可以肯定,对于远征金三角的克钦勇士来说,这个夜晚绝对是一个灾难的开始,擅长使用弓箭、长刀和火药枪的部落民族头次被现代战争的阴影笼罩,就像他们祖先流传的神话故事:勇士还没有看见魔鬼,就被天上掉下的雷电莫名其妙炸上天。

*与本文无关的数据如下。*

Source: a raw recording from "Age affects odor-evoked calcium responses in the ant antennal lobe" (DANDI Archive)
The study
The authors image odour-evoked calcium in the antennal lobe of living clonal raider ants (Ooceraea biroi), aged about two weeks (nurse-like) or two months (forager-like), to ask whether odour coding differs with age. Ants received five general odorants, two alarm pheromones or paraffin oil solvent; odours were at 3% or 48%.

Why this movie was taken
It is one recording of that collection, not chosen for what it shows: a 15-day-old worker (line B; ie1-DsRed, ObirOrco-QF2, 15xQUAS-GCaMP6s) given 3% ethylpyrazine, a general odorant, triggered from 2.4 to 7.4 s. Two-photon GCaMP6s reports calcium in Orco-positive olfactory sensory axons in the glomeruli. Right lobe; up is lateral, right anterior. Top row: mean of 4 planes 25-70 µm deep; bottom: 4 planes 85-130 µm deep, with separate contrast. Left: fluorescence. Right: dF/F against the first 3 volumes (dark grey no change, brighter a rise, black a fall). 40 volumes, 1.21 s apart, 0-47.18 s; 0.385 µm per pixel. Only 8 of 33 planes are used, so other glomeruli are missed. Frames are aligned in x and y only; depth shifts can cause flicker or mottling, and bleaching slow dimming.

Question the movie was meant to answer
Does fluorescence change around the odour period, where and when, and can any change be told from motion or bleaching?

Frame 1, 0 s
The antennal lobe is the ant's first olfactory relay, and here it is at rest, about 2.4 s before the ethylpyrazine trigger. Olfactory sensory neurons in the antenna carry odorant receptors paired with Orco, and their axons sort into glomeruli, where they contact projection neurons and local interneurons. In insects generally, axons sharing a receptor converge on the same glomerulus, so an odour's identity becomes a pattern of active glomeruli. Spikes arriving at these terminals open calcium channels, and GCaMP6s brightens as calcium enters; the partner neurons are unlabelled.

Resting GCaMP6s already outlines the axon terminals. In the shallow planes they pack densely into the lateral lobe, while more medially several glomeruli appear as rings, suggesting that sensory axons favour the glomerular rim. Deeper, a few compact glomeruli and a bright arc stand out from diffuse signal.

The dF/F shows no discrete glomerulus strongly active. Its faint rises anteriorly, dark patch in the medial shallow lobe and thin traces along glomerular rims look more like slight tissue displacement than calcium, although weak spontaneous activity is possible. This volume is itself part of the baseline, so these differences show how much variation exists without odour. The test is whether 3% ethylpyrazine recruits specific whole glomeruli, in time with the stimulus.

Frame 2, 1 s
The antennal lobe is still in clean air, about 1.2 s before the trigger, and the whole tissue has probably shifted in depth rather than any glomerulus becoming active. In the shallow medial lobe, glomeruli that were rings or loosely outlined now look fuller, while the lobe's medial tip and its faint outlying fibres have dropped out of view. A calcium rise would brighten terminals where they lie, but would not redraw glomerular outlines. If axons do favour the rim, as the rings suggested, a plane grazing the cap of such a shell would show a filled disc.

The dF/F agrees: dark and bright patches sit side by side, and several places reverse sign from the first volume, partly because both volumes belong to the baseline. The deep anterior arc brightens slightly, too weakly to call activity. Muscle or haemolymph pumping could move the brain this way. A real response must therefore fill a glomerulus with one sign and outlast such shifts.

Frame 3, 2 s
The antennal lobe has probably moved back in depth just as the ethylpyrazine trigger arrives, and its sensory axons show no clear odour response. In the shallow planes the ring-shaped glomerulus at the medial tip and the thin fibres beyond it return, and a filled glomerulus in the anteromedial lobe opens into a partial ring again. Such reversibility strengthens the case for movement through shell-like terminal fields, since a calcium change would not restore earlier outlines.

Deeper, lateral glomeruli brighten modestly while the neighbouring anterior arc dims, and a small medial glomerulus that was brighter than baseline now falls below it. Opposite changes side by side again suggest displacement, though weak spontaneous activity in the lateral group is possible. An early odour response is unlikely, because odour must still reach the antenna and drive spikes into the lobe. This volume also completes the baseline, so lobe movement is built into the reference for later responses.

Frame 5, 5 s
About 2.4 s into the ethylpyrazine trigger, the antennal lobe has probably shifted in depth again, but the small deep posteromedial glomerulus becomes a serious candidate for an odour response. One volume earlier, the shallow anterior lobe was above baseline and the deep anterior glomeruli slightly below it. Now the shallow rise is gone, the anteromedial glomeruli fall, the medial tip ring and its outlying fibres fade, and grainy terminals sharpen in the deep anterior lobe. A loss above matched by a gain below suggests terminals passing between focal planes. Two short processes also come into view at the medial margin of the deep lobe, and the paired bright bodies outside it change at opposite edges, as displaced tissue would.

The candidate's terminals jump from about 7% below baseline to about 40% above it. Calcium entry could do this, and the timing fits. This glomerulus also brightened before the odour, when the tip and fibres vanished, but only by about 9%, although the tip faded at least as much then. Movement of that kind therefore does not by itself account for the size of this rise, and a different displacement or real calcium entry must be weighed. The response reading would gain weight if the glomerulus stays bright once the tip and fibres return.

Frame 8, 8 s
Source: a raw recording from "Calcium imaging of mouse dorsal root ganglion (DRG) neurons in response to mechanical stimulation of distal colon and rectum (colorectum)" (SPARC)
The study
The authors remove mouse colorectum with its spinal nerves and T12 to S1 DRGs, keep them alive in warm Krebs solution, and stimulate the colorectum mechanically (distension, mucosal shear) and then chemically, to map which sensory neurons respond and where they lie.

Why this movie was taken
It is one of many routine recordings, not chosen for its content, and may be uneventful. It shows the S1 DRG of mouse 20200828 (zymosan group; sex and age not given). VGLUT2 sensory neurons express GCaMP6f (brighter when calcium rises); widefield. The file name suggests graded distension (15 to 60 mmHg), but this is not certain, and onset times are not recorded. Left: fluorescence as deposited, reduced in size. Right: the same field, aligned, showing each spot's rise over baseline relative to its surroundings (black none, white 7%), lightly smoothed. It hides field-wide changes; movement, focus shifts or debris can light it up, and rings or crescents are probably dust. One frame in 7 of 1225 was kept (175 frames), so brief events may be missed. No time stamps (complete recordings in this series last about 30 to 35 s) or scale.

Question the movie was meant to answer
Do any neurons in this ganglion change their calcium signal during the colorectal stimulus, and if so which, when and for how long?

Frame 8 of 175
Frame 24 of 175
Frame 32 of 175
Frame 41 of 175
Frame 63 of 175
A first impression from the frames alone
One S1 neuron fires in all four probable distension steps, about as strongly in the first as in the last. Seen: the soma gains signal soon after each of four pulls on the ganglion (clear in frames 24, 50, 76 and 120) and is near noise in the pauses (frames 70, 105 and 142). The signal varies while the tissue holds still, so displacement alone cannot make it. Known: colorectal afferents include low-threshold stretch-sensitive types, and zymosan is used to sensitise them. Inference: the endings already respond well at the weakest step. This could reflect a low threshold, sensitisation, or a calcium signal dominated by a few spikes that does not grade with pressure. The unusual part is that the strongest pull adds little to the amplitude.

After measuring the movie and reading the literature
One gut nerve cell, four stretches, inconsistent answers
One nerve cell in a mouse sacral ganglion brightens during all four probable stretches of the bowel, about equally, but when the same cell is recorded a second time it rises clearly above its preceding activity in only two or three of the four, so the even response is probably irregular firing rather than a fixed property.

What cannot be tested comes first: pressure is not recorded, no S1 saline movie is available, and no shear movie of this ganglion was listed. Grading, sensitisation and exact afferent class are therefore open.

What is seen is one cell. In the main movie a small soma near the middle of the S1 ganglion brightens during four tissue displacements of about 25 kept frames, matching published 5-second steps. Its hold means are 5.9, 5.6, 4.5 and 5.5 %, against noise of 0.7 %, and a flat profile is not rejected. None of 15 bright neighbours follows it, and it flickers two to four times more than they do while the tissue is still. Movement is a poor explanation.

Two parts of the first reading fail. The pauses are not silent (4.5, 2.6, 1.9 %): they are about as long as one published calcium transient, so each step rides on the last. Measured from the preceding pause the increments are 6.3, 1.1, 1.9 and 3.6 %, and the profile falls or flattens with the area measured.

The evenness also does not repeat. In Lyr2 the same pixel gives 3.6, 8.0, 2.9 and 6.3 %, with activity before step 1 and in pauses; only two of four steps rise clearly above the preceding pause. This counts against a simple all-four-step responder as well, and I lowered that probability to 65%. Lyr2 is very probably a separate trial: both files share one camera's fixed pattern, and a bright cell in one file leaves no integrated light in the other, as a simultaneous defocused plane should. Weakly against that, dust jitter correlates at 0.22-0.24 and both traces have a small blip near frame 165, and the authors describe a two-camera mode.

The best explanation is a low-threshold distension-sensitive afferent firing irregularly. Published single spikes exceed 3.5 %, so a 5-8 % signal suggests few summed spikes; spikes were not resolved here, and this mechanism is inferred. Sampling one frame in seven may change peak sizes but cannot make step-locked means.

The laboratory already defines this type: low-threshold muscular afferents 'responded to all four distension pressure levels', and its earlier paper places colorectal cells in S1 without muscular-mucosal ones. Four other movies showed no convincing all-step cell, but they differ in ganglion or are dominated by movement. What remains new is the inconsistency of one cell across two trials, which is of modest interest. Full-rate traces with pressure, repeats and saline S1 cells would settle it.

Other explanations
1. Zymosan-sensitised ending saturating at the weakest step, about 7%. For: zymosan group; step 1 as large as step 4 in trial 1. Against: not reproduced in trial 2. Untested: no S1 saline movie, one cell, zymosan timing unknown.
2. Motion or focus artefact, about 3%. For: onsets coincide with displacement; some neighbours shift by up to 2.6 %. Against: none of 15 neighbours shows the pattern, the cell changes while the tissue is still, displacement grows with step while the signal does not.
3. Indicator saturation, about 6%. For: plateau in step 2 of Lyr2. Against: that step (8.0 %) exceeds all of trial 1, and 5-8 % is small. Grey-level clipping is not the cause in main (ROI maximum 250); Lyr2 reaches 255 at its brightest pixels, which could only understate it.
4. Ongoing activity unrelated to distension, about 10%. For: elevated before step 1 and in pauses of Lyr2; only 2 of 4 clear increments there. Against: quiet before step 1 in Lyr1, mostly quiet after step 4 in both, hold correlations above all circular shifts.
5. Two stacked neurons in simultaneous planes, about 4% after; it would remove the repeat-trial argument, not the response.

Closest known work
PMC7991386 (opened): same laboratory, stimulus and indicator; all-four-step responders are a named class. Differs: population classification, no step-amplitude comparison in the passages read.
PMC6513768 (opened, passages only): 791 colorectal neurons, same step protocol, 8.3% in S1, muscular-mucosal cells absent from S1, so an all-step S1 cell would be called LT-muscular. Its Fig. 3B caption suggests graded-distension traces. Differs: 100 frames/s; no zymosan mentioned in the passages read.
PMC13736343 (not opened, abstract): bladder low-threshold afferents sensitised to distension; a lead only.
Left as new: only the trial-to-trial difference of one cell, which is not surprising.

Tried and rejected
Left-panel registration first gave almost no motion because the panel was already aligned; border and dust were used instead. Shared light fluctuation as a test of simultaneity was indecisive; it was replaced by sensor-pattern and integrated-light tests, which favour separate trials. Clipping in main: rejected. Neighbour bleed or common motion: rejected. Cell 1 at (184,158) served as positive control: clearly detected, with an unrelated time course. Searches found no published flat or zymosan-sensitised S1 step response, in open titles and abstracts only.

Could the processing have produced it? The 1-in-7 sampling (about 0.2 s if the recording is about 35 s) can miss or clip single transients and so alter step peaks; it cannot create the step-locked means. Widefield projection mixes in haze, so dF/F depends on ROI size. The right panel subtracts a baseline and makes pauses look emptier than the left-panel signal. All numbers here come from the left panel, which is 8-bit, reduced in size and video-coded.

度过一个不眠之夜,克钦战士怀着复仇和消灭敌人的万丈怒火,开始登上竹筏向东岸进攻。这天天气很好,空气好像过滤一样清澈透明,把昨夜的噩梦留在黑暗中。太阳明晃晃地从山头露出脸来,第一抹跃动的阳光猛地投射下来,于是两岸参差的树木和打着旋的浑浊江面一下子就燃烧起来。阵地上的人们看得很清楚,那些像蚂蚁一样蠕动的克钦人离开江岸,竹筏扎得很大,很结实,人蹲在竹筏上,互相拉得很紧,像一些摇摇欲坠的货物。艄公站着撑篙,由于江水湍急,竹筏先沿江岸往上游撑一段,然后再顶着水流摇摇晃晃地向对岸冲来。
雷雨田问段希文:“再来几炮,将竹筏炸沉?”
段希文摇头道:“杀鸡焉用牛刀。天气这样好,我看来一场比赛如何?……传我的命令,各连、排射手,三人一组,专打撑篙掌舵的。击中一个目标奖两块大洋,空枪者受罚。我当裁判。”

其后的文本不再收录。